• [Work request] Report the tally of lines featuring the word "enteric" in the entries below, without anything else.

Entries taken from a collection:

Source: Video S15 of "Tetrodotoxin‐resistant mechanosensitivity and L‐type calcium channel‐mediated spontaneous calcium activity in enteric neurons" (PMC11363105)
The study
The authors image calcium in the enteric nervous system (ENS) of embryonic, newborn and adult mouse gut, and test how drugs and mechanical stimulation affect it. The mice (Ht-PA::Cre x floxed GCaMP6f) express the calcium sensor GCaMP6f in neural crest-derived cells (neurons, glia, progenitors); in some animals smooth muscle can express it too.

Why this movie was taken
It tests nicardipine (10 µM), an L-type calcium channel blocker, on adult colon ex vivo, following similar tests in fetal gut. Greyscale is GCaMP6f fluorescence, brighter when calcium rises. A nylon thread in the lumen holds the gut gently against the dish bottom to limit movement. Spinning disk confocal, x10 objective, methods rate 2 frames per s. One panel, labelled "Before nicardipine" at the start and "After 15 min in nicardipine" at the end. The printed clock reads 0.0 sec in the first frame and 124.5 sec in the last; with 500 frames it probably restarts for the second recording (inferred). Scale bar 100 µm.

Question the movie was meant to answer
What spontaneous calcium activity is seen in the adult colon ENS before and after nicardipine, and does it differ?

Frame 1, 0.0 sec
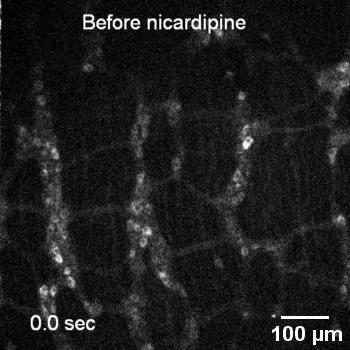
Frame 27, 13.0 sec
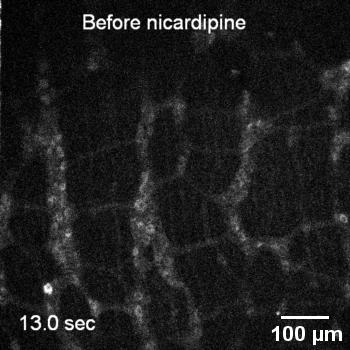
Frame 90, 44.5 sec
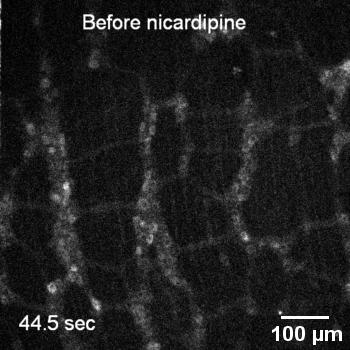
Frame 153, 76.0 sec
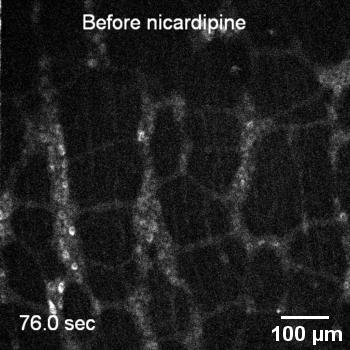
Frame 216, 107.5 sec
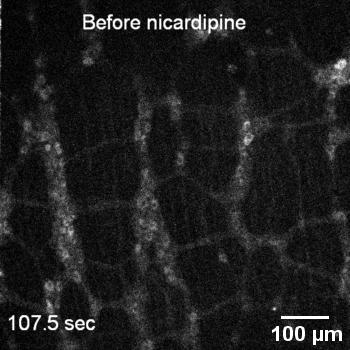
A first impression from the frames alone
Neighbouring active cells in one ganglion chain appear to differ in sensitivity to nicardipine. Seen: before the drug, the high pair is among the most active (very bright at 0 and 85.5 s, both bright at 107.5 s, with repeated upper-cell flashes). In nicardipine, a well-defined cell lies where the shift of the third-ganglion tip predicts part of this pair. The sampled frames show it visible and nearly steady, with no flare like those before. Notes report that the strand cells below keep firing at a similar rate. Inference: a matched comparison in the same ganglion chain suggests cell-specific dependence on L-type channels or on stretch, and the pair's visibility makes complete loss of focus a weaker explanation. Cell identity after the shift is not certain.

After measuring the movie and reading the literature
Two gut cells still flash under nicardipine
In one mouse-colon recording, two cells on a nerve strand (2 of 2) kept giving brief calcium flashes in a calcium-channel blocker while a bright pair in the ganglion above became nearly steady, but whether the two kinds of cell truly differ in drug sensitivity depends on how brightness is normalised.

What could not be tested comes first: there is no vehicle, washout or time control, only one field, and no way to separate channel block in a cell from loss of input or stretch.

The first reader noted that a bright pair in the third ganglion becomes steady in nicardipine while two cells on the strand below keep firing. The tissue moved about 125 µm between recordings, so I registered it by ten branch points without using cells. Both strand positions (2 of 2) hold a cell that flashes in the drug: about 10-12 flashes before and 10 after for the two together, with the same fast decay but smaller size. Cell 1 rose from 1-2 to 3; cell 2 went from 6 large events (9-10 in all) to 7. Neither pair position flares. The upper pair cell is well matched; the lower is 8 pixels off and may be another cell.

Does this show different sensitivity? Measured the same way, relative to baseline, 78% and 46% of the strand signal remains against 20% and 26% of the pair's. In plain grey levels the figures are 46% and 23% against 14% and 22%. Strand cell 2 and the lower pair cell then lose the same share. The strand baseline halved, and I cannot say whether by focus or biology, so I cannot choose between the two measures. Part of the contrast may simply be that tall, isolated flashes stay visible when all signals shrink, while slow fluctuation sinks toward noise. The pair's quietness is not focus loss alone, since half-size traces would have been detected.

Nor are the strand cells the only survivors. Peaks fell about eightfold per unit of tissue, with different tissue thresholds, yet 24 boxes still had two or more, and a spot at the left junction flickered more than before. A strict detector went from 30 shared-field sites to 1, but missed one strand cell, and weakening the earlier signal fourfold alone would leave 4.

The paper reports activity 'almost completely abolished' with a small pooled remainder. Its figure 5d shows this field; the after-drug still at 38.0 s falls between the strand flashes. Fetal nicardipine movies (2 of 5 opened) also keep residual sites, unmatched.

The nearest known result is that nifedipine leaves a shrinking fraction of matched cholinergic neurons responding, more weakly, in mouse colon. What is left as new is a single example of two spontaneously flashing cells that persist. Uneven residual activity is shown; a cell-specific cause is an open inference.

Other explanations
1. Uniform drop in signal size, with signal type deciding visibility (0.4). FOR: grey-level losses of strand 2 and the lower pair cell match (23% and 22% left). AGAINST: relative measures and strand 1 (46-78% left).

2. Loss of synaptic or stretch drive to the pair, strand cells firing on their own (0.3). FOR: pair activity is slow and irregular; the field moved 125 µm with up to 14% apparent stretch. AGAINST: strand cells moved too; no direct test.

3. Intrinsic difference in L-type dependence (0.2). FOR: smaller flashes at kept rate would fit partial loss of calcium entry. AGAINST: no marker, dose series or agonist.

4. Vehicle, bleaching or rundown in 15 min (0.15, may overlap). FOR: the two strand cells were the top two flash sites before. AGAINST: cell 1 showed no fewer flashes; cell 2 went from 6 large (9-10 in all) to 7, so slight slowing is possible.

5. Wrong identity: strand 0.15, lower pair 0.45. AGAINST: landmark fit; no nearby candidate flares.

6. Focus loss as sole cause of the pair's silence (0.05). AGAINST: the candidates stay sharp, and half-size traces would have been seen.

7. Strand cells are glia (0.15). AGAINST: decay to about 60% in 0.5 s. No marker.

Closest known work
PMC11937701 (opened, passages) is nearest: in mouse colon, nifedipine 0.5 µM left 73%, 58% and 25% of matched cholinergic neurons responding at 5, 15 and 30 min, with smaller responses. Same: some neurons persist, with reduced size, under a dihydropyridine. Differs: evoked responses. Left as new here: only one example of 2 cells with spontaneous flashes persisting beside a quietened pair.

PMC7418536 (opened, passages): viscerofugal bursts persist in 3 µM nicardipine in mouse colon; nerve recording.

PMC8365335 (opened, passages): a P/Q- and N-type blocker cuts spontaneous transient frequency by 63%; no dihydropyridine result in those passages.

PMC4639702 (opened, passages): L-type blockers used to still the gut introduce artefact.

Rodriguez-Tapia 2016, cited by the source, could not be opened.

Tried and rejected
Rejected: focus loss as sole cause of the pair's silence; strand flashes as scale-bar artefact, since they are soma-sized with reproducible decay, though bar edges do show after alignment. Withdrawn from my first draft: that nearly every cell was stilled apart from the two strand cells (24 boxes still had at least 2 peaks); that the busier strand cell did not slow (9-10 events to 7 with small ones counted); that the cells that dimmed most kept firing (I did not rank all cells). Not accepted alone: the strict detector, which missed strand cell 2. Not supported: isolated flashes surviving as a field-wide rule.

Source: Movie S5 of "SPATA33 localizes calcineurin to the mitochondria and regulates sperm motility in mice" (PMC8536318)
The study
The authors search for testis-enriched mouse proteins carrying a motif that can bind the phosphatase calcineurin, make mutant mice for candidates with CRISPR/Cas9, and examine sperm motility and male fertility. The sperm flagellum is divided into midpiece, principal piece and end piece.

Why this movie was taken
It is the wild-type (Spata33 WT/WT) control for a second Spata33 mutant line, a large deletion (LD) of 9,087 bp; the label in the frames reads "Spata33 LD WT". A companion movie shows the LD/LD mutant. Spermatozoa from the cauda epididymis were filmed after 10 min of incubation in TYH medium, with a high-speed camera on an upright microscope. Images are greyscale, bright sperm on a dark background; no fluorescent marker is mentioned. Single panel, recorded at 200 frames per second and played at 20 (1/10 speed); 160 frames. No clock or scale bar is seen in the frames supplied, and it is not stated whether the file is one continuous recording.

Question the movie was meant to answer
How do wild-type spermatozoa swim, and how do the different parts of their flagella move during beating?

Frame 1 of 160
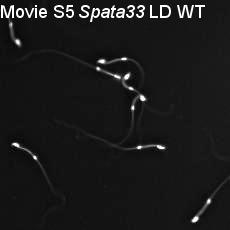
These are wild-type mouse spermatozoa, each a hook-shaped head driven by one long flagellum. Dynein arms slide the axoneme's microtubule doublets using ATP, and because that sliding is restrained and switches sides, it becomes bends that normally travel from head to tip. The midpiece wraps the axoneme and its outer dense fibres in mitochondria; most of those fibres run on, tapering, into the principal piece (PMC6696699, PMC11276731), where a fibrous sheath with glycolytic enzymes replaces the mitochondria and the membrane carries the CatSper calcium channel. Losing the sperm isoform of calcineurin, a calcium-dependent phosphatase, is known to make the midpiece inflexible (PMC12722626), so this control should show how far a normal midpiece bends during beating.

After 10 minutes in TYH the cells are probably active but not yet hyperactivated. Light scattering picks out the head and midpiece, and a bright bead ends the midpiece roughly a fifth of the way along the flagellum, where the principal piece begins; it is probably a retained cytoplasmic droplet at the annulus. The cells are caught in different shapes: in the central group one midpiece curves into a tight C behind its head while a neighbour's is almost straight, and several principal pieces carry broad bends. That fits unsynchronised beating and a flexible midpiece, but a single frame cannot separate active bending from fixed curvature.

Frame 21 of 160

• [Solution for this exercise] 2